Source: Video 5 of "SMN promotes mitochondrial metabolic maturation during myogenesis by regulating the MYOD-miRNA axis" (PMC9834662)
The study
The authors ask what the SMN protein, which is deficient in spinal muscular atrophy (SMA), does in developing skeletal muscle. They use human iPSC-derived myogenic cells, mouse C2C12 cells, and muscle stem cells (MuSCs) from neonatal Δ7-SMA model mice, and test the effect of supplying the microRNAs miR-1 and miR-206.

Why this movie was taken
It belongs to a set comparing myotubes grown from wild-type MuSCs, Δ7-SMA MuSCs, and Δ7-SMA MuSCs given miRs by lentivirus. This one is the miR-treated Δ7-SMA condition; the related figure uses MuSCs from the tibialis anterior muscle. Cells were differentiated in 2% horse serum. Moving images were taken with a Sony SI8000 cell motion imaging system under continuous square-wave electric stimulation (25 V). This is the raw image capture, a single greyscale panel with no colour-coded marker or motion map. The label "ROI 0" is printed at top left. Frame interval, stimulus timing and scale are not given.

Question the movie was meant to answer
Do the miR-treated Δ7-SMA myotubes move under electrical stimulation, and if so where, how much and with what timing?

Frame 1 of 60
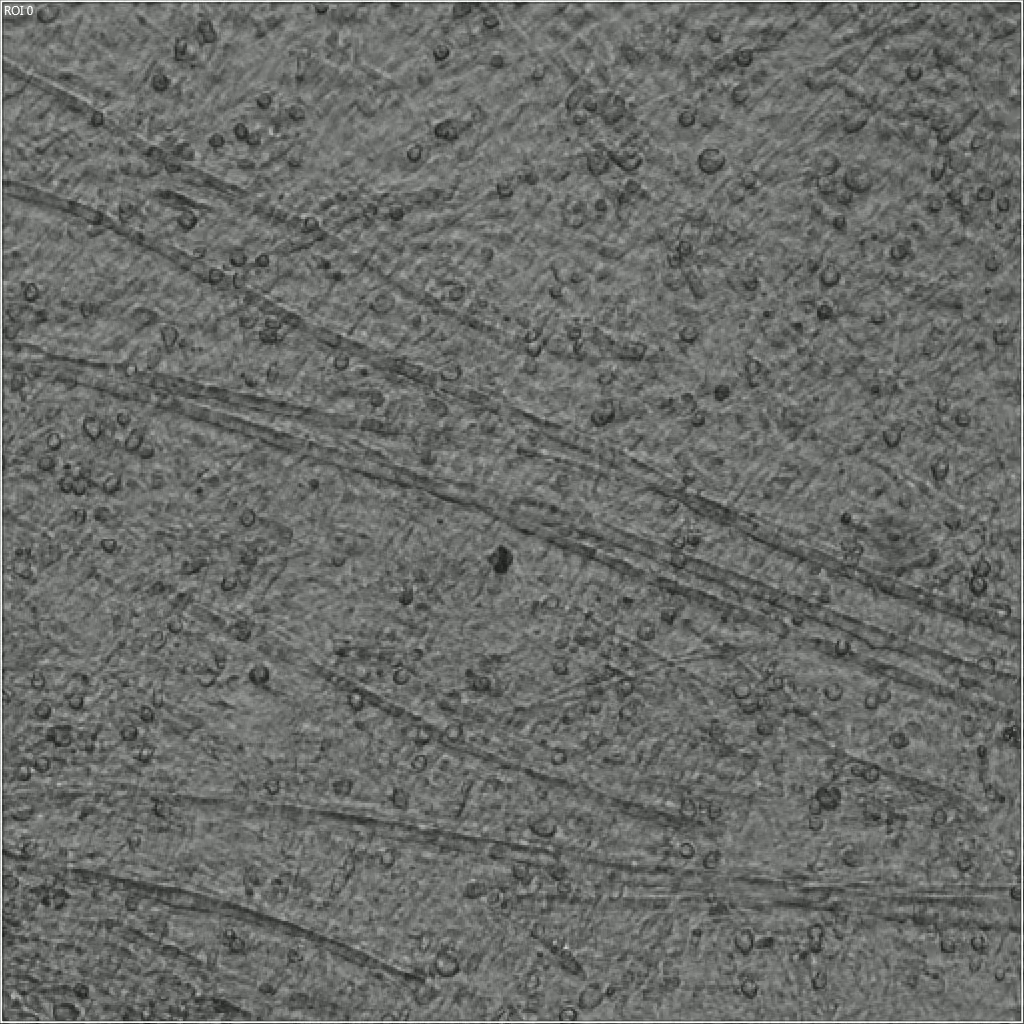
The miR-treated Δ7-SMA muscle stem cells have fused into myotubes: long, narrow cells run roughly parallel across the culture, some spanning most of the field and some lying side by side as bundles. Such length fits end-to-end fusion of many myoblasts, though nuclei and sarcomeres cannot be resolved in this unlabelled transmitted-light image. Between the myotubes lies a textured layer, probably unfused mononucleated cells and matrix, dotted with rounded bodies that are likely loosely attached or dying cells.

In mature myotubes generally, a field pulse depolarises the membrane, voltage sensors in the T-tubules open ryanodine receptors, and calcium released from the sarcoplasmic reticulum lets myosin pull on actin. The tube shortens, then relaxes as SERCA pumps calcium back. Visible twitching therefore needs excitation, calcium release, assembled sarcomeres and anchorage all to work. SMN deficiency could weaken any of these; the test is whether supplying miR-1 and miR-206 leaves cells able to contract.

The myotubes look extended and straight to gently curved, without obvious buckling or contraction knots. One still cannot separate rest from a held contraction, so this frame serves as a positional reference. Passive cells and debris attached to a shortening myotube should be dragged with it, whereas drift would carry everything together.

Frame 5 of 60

_____

#### WHAT IS BEING ASKED
Restate each record from above word for word, excluding any picture it holds.

#### ANSWER TO THE EXERCISE
Source: Video 5 of "SMN promotes mitochondrial metabolic maturation during myogenesis by regulating the MYOD-miRNA axis" (PMC9834662)
The study
The authors ask what the SMN protein, which is deficient in spinal muscular atrophy (SMA), does in developing skeletal muscle. They use human iPSC-derived myogenic cells, mouse C2C12 cells, and muscle stem cells (MuSCs) from neonatal Δ7-SMA model mice, and test the effect of supplying the microRNAs miR-1 and miR-206.

Why this movie was taken
It belongs to a set comparing myotubes grown from wild-type MuSCs, Δ7-SMA MuSCs, and Δ7-SMA MuSCs given miRs by lentivirus. This one is the miR-treated Δ7-SMA condition; the related figure uses MuSCs from the tibialis anterior muscle. Cells were differentiated in 2% horse serum. Moving images were taken with a Sony SI8000 cell motion imaging system under continuous square-wave electric stimulation (25 V). This is the raw image capture, a single greyscale panel with no colour-coded marker or motion map. The label "ROI 0" is printed at top left. Frame interval, stimulus timing and scale are not given.

Question the movie was meant to answer
Do the miR-treated Δ7-SMA myotubes move under electrical stimulation, and if so where, how much and with what timing?

Frame 1 of 60
The miR-treated Δ7-SMA muscle stem cells have fused into myotubes: long, narrow cells run roughly parallel across the culture, some spanning most of the field and some lying side by side as bundles. Such length fits end-to-end fusion of many myoblasts, though nuclei and sarcomeres cannot be resolved in this unlabelled transmitted-light image. Between the myotubes lies a textured layer, probably unfused mononucleated cells and matrix, dotted with rounded bodies that are likely loosely attached or dying cells.

In mature myotubes generally, a field pulse depolarises the membrane, voltage sensors in the T-tubules open ryanodine receptors, and calcium released from the sarcoplasmic reticulum lets myosin pull on actin. The tube shortens, then relaxes as SERCA pumps calcium back. Visible twitching therefore needs excitation, calcium release, assembled sarcomeres and anchorage all to work. SMN deficiency could weaken any of these; the test is whether supplying miR-1 and miR-206 leaves cells able to contract.

The myotubes look extended and straight to gently curved, without obvious buckling or contraction knots. One still cannot separate rest from a held contraction, so this frame serves as a positional reference. Passive cells and debris attached to a shortening myotube should be dragged with it, whereas drift would carry everything together.

Frame 5 of 60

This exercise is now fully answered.